Is there any other package that runs Garson algorithm on MLP with 2 hidden layers?
Also, is there any other approach to calculate the importance of variables in a MLP apart from Garson algorithm?
 A: Why not trying the same approach as the one used for random forests ? Given a train/test set split of the data, you train your model then test it and observe the error.
Now, for each column of the test set, generate a random permutation of the elements and observe the new error. If the change observed is not important, then the predictor had little impact on the forecast.
For a more accurate estimation of the importance, you can perform a K-fold CV instead of just splitting the data.
I never saw anyone using it with neural networks. However, it applies successfully to SVMs.
The good thing with this approach is that it is completely independent of the learning method you are using - you can implement it once and for all.
A: Have you considered the Eric-Wan diagrammatic jacobian with the Delta rule? 
There are two parts to this. 


*

*The first is the (revolutionary) diagrammatic Jacobian. Before Wan
the gradients were each analytically derived, and a single learning
approach could be a thesis. He gave a general solution for the field.
(here is the link)

*The second part is the delta method.

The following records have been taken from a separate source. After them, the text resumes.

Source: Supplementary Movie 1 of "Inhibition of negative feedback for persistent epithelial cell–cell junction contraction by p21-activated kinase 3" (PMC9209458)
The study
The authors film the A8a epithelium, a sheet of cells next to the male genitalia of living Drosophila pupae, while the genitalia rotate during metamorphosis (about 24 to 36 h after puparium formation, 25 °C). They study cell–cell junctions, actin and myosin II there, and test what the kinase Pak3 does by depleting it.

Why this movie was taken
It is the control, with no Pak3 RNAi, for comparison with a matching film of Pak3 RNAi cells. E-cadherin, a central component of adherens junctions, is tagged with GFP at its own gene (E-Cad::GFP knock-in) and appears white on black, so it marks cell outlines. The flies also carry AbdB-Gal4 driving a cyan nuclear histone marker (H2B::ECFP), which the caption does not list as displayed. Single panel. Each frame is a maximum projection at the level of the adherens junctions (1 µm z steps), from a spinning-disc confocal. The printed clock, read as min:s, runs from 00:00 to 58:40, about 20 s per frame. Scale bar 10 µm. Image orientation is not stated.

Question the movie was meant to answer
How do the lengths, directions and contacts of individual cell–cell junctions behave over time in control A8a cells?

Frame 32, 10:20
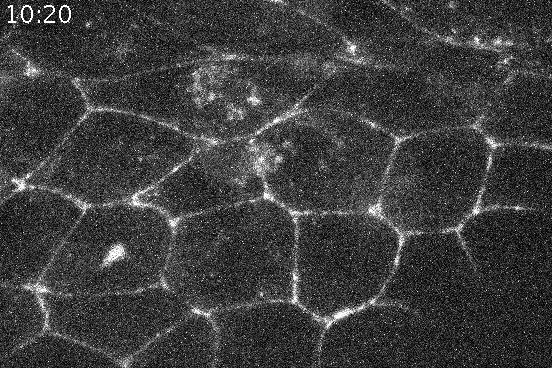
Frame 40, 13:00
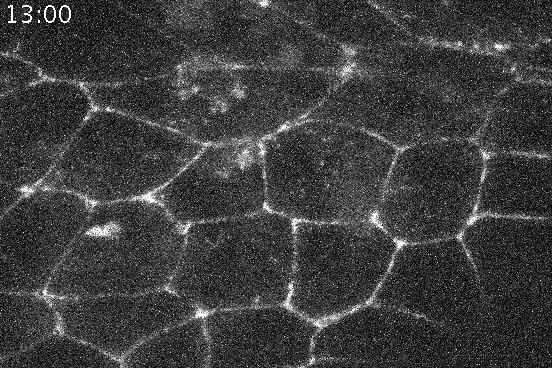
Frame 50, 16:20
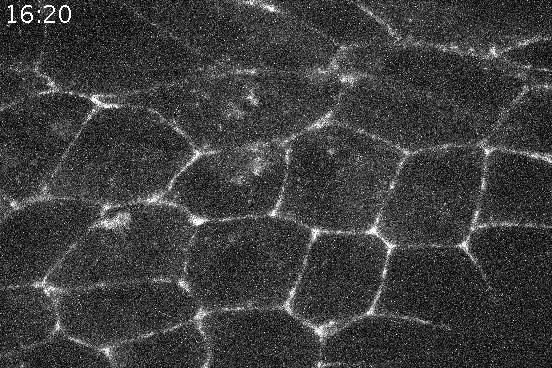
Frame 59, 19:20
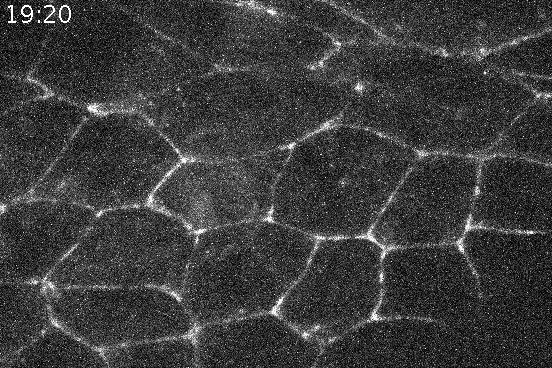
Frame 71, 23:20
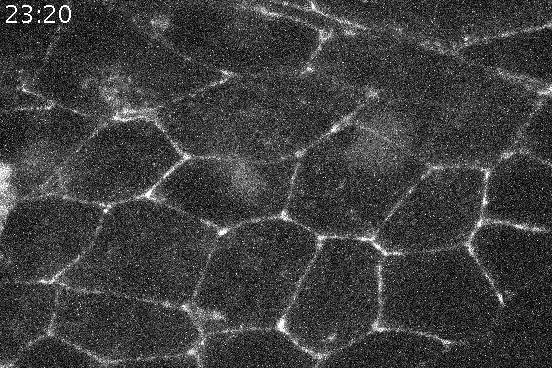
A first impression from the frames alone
A single persisting junction turns by roughly 50° and more than doubles in length without changing partners. Seen: this border leans slightly left at 00:00–10:00 (about 6 µm), passes upright near 16:20, then leans right and lengthens almost continuously to about 15 µm at 58:40. Angles and lengths are approximate readings. The notes record fragments of this tilt but not its hour-long, largely one-way course. The next border to the right also leans over and lengthens, though it fluctuates more. Inference: some junctions may act as passive rotating struts that absorb tissue shear, so tissue turning need not come from exchanges alone.

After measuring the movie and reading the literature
A lasting cell border tilts and lengthens
In a fly tissue that circles the developing genitalia, one border between the same two cells tilts by about 40 to 50 degrees and lengthens over an hour while a border next to it shrinks away; whether it is carried along passively could not be shown.

What was not shown comes first. The idea that this border is a passive strut carried by tissue shear needs the surrounding cells, without the two that form the border, to predict its turn. They do not: three neighbours predict 1 degree where 39 were observed, and 16 where 32 were observed at 30 min. A five-cell fit that includes the two cells predicts 36 degrees, but that is partly circular, and across nine borders predicted and observed turns do not agree (r = -0.1 and -0.68). The three-cell test is weak, so I call the idea undecided rather than refuted. No myosin or tension was recorded, and the Pak3 RNAi films could not be scored.

What is seen is solid. The border between the small central cell and the granular cell separates the same two cells through all 177 frames. It goes from 16 degrees left of vertical at 10:00 to 35 degrees right at 58:40, and from 5.8 to 15.2 µm. Frame 31 flatters this: from first to last ten frames the change is 40 degrees and 1.7-fold. The course is episodic, with most turning done by 30 min and most lengthening later. The last few micrometres rest on a faint corner.

It is not unique, and not general. Of 11 borders traced around it, 5 turn clockwise by 40 degrees or more, 3 by 19-26, 2 hardly, and 1 the other way. Only 3 of 11 both turn that much and end at least 1.4 times longer. Since some borders hardly turn, rotation of the whole image is not the sole cause.

The likeliest reading is ordinary local rearrangement. Over the same hour the central cell loses its left neighbour, that border shrinking from 11.7 µm to nothing, gains upper contact, and the granular cell elongates up and to the right. So the turn happens with an exchange next door, not instead of one. Cause is inferred.

In a control Lifeact film one border leans about 27 degrees without lengthening (by eye); in a short control film one swings both ways.

The paper counts borders that never shrink below 1.5 µm but, in Figs. 1 and 5, Supplementary Fig. 3 and the text read, does not follow their angle. Right-leaning borders are known to remodel here, and border rotation is known in the germ band. What remains new is one measured example in one animal.

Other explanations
1. Passive carriage by uniform patch deformation (20%). For: five-cell fit gives 27-33 degrees of clockwise patch turn, and it matches C-G. Against: the fit without C and G, the failed agreement across borders, and half of the lengthening unexplained.
2. Active extension of this border itself (10%). For: it lengthens more than either fit predicts. No myosin or tension channel, so untested.
3. Sample or camera rotation, or projection of a curved moving sheet (8%). Against rigid rotation as sole cause: other borders turn +1, +6 and -15 degrees. Curvature cannot be tested in maximum projections.
4. Mistaken cell identity (2%). Against: checks.

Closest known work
Nearest for the phenomenon: PMC11756375 (JCB 2025; passages read): in the fly germ band, borders systematically rotate and switch from elongating to contracting. Same: individual borders rotate. Differs: tissue, and here C-G lengthens while turning.
Nearest for the tissue: PMC4682055 (Sato 2015; passages read): right-oblique borders have more myosin and are the ones remodelled; cell shape stays left-right asymmetric. Differs: no hour-long track of one surviving border in the passages read.
PMC5516087 (2017 vertex model; passages read): elastic cell deformation with propagating remodelling.
PMC9940909 (eLife 2023; passages read): borders rotate with tissue vorticity in the germ band.
PMC5997448 (hindgut cell sliding; search abstract only; not opened).
Left as new: only the measured course of one surviving A8a border in one control animal, with G-R as a second example.

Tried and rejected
Image-correlation flow gave only 2-7 degrees of patch turn, which also speaks against passive carriage, but its tracks missed tracked cells by up to 30-40 px. Automatic tracing of Movies 1 and 2 gave no net turn (medians +2, +2 and -4 degrees) but missed the known C-G border, so its null does not count. Movie 2 attempts in checks (no output) and 35 (over-segmented) failed. B1-B2 dropped because the B1 label leaks. C-T and G-T are approximate late because the T label leaks. My first version of this report credited patch deformation with most of the turn; a check does not support that and it is withdrawn.

It relates to Jacobian to the
variance. (math.montana.edu/~parker/PattersonStats/Delta.pdf).


BTW: 
Here is a ref that suggests "Garson" is pretty bad. (http://www.massey.ac.nz/~mkjoy/pdf/Olden,Joy&DeathEM.pdf) 
Given that "sensitivity analysis" performs fairly well, you might like this link:
https://beckmw.wordpress.com/2013/10/07/sensitivity-analysis-for-neural-networks/